AMP will use the latest funding to scale its business operations while continuing its international expansion. Demand for robotics to retrofit existing recycling infrastructure continues to thrive; among historic demand for recycled commodities of all types, the industry needs capacity to meet the 2025 goals of consumer packaged goods companies that have committed to the use of post-consumer recycled (PCR) content. The company’s core technology business has grown accordingly; the new capital will enhance manufacturing capacity to support a fleet of approximately 275 robots around the world and further AMP’s ongoing development of AI-enabled automation applications for recycling, like AMP Vortex™, the company’s latest innovation for recovery of film and flexible packaging. AMP also has three production facilities in the Denver, Atlanta, and Cleveland metropolitan areas; the funding will help drive further growth of the company’s secondary sortation business in the United States.

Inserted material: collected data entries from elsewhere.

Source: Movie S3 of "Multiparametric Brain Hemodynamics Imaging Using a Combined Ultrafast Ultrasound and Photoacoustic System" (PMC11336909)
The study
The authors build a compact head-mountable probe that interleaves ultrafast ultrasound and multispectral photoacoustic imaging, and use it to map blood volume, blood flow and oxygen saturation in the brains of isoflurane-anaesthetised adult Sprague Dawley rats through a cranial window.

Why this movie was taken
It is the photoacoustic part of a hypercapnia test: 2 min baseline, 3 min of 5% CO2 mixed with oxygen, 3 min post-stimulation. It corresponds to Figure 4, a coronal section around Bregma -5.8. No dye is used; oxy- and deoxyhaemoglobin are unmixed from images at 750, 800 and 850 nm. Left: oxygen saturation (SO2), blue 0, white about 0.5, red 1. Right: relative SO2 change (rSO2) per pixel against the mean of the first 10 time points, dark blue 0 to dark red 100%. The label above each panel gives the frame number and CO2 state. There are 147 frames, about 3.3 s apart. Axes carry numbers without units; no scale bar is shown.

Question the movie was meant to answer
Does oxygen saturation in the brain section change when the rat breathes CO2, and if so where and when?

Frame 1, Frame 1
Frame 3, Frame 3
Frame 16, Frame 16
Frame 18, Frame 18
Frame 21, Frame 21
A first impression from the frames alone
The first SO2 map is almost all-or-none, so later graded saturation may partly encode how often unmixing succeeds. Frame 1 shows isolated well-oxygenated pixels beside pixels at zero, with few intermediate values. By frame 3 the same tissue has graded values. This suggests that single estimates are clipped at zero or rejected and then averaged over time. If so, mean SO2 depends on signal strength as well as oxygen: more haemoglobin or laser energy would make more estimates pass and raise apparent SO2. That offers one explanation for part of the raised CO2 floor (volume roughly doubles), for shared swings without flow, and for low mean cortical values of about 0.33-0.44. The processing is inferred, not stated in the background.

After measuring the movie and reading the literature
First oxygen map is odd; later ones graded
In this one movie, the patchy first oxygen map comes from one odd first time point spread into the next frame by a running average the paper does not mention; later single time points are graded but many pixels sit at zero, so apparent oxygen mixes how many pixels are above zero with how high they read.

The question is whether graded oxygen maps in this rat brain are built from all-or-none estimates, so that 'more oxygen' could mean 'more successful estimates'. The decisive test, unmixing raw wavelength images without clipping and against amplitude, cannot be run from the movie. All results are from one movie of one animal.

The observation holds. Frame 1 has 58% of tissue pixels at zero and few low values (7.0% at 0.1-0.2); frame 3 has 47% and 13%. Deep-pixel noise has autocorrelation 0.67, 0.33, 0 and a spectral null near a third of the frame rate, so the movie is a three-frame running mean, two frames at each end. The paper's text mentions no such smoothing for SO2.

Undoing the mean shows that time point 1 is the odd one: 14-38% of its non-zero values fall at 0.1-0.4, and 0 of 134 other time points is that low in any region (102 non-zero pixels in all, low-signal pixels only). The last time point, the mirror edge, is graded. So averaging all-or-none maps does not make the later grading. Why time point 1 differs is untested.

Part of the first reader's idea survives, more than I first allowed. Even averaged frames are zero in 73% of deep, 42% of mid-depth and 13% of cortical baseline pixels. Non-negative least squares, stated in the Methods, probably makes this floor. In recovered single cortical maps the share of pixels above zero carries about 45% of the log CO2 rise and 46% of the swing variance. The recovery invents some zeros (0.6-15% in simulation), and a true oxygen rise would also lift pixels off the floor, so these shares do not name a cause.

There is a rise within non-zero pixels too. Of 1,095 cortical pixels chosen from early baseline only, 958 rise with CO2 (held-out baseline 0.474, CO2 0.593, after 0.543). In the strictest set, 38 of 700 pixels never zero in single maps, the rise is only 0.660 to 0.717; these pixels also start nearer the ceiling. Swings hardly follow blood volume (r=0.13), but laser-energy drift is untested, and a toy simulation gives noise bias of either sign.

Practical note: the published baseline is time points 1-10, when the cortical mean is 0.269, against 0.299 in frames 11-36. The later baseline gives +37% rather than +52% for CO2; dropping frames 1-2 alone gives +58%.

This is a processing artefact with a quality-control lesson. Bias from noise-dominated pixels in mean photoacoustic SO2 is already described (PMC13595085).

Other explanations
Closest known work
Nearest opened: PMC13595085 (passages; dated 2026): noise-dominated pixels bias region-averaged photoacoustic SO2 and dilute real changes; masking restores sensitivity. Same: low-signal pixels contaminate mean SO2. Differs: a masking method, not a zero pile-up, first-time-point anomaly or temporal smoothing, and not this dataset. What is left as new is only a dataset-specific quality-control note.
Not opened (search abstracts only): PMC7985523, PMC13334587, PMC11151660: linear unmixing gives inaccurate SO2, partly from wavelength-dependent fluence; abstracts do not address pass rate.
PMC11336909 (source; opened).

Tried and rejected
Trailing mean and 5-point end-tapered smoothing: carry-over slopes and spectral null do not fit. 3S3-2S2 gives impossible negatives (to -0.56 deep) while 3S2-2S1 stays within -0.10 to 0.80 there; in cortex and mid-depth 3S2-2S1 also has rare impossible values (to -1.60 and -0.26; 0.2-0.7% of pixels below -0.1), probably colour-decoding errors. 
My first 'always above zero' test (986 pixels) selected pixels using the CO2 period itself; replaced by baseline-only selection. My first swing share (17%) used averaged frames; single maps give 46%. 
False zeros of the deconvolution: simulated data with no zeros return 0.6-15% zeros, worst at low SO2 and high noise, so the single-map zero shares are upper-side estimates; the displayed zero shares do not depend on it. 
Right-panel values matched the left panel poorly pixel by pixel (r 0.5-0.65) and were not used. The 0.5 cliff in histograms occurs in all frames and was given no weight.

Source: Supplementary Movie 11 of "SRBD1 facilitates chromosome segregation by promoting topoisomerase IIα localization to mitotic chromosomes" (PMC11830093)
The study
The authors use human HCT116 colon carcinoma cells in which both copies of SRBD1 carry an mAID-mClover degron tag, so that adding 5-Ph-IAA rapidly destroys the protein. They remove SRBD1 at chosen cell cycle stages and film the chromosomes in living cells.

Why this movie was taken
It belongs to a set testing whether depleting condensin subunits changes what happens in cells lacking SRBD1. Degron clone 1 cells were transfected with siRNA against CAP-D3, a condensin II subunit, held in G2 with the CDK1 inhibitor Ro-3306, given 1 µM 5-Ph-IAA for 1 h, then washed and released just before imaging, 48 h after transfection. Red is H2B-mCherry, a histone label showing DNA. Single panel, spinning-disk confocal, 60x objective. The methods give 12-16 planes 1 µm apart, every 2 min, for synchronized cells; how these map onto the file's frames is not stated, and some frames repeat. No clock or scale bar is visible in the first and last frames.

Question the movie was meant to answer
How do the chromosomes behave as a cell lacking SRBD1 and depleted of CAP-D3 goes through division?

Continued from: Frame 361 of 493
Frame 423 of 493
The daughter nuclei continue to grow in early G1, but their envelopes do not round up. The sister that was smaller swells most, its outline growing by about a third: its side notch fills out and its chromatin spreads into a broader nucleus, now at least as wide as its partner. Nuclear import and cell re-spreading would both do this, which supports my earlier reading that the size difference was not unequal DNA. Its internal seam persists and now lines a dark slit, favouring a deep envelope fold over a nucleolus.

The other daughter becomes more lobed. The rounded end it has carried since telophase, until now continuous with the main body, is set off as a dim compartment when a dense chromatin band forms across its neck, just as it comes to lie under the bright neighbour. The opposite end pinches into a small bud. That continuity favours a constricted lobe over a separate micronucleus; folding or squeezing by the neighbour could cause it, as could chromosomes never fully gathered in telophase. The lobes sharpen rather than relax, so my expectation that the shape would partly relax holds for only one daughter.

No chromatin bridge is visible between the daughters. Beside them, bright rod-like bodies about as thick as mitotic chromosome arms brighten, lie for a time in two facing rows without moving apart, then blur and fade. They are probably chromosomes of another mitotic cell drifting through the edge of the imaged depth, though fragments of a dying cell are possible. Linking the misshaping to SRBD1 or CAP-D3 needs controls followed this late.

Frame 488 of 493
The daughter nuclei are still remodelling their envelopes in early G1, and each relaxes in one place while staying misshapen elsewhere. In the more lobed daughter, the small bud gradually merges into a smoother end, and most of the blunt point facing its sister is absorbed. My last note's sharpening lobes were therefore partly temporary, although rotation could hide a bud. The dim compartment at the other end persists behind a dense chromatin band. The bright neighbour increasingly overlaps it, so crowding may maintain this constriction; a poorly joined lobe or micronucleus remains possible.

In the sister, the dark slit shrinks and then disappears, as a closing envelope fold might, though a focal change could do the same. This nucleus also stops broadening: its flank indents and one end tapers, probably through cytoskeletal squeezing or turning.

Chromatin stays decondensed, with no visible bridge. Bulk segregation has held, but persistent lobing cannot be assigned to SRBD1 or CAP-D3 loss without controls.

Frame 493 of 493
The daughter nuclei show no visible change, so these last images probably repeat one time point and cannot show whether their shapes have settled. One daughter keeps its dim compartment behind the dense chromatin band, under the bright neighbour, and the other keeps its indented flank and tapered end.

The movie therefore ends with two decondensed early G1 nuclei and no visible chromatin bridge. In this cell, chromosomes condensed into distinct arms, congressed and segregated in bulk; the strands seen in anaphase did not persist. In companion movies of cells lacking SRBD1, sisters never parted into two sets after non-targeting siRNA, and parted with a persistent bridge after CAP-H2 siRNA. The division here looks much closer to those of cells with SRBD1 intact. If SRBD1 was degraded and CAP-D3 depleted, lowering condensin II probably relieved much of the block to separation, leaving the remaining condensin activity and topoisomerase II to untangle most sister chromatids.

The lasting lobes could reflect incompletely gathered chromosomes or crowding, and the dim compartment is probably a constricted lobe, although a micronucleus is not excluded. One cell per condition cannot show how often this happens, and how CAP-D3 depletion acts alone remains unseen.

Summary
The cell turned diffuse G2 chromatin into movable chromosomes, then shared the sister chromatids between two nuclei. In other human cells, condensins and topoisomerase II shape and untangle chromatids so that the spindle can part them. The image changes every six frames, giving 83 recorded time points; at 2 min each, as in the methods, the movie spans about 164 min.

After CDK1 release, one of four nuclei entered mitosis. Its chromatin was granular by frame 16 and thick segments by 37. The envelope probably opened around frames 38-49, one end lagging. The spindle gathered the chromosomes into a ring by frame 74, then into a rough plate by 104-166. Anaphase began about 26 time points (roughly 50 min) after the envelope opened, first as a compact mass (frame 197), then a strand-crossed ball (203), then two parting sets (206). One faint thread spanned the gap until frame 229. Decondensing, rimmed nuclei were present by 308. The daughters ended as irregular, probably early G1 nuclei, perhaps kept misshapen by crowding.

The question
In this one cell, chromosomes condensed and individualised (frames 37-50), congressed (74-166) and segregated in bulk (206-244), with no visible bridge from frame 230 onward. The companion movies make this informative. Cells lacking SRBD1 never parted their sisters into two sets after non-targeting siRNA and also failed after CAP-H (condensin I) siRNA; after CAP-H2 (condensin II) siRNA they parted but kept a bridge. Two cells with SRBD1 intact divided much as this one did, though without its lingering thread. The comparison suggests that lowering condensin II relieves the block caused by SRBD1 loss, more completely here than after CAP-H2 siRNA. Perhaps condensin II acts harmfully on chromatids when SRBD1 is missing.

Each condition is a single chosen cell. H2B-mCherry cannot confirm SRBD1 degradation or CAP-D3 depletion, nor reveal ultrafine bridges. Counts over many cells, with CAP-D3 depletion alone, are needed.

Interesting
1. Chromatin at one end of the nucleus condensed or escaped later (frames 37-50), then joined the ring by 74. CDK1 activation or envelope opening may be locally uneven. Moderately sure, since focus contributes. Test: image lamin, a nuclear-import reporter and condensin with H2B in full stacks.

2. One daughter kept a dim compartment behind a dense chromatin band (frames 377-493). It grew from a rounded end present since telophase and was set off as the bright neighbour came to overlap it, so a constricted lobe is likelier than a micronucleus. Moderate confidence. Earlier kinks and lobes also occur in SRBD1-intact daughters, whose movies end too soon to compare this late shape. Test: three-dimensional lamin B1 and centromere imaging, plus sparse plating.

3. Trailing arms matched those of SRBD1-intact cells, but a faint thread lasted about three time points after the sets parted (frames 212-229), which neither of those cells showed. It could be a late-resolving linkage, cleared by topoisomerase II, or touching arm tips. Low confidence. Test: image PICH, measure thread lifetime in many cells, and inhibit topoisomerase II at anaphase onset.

Samsara Eco raises $54M AUD for its ‘infinite plastic recycling’ tech
Samsara Eco, an Australian startup that uses enzyme-based technology to break down plastic into its core molecules, announced today it has raised $54 million AUD (about $34.7 million USD) in Series A funding. The company is planning to build its first plastic recycling facility in Melbourne later this year, with the target of full-scale production by 2023.
Samsara’s new funding will be used for expansion, building its library of plastic-eating enzymes and funding its first commercial facility, which it says will be able to infinitely recycle 20,000 tons of plastic starting in 2024. It will also grow its engineering team and expand operations into Europe and North America.
Software Defined Automation Fuels Growth Through $10M Seed Round Led by Insight Partners
Software Defined Automation, a leading innovator turning factories into software systems, announced it has raised $10 million in a seed round led by global software investor Insight Partners, with additional investment from Baukunst VC, Fly Ventures, and First Momentum. The funds will be used to scale customer adoption and extend its solution portfolio.
Software Defined Automation revolutionizes factory automation with an Industrial-Control-as-a-Service offering. Industrial-Control-as-a-Service (ICaaS) is centered around cloud-based management of existing PLCs (TechOps), Git-enabled PLC code versioning and collaboration (DevOps), as well as virtualization of PLCs on edge servers (Virtual PLC). In combination, these technologies have the power to break down proprietary silos in control technology stacks and enable API-based modern microservices architecture. This new paradigm transforms the daily lives of automation professionals by bringing remote work, cloud security, resilience, collaboration tools and independence from proprietary automation vendor hardware to the modern factory.
Blackstone, Emerson Electric Strike $14 Billion Buyout Deal
Emerson Electric Co. is selling a majority stake in its climate-technologies business to Blackstone Inc. in a transformational deal for the industrial company that would value the unit at $14 billion including debt and mark the biggest private-equity buyout in months at a time when such activity has been choked off by market volatility.
The deal, announced Monday, would give Blackstone a 55% stake in the unit, which sells compressors and other HVAC products and services used in commercial and residential heating and cooling as well as cold storage. Emerson would retain a 45% stake.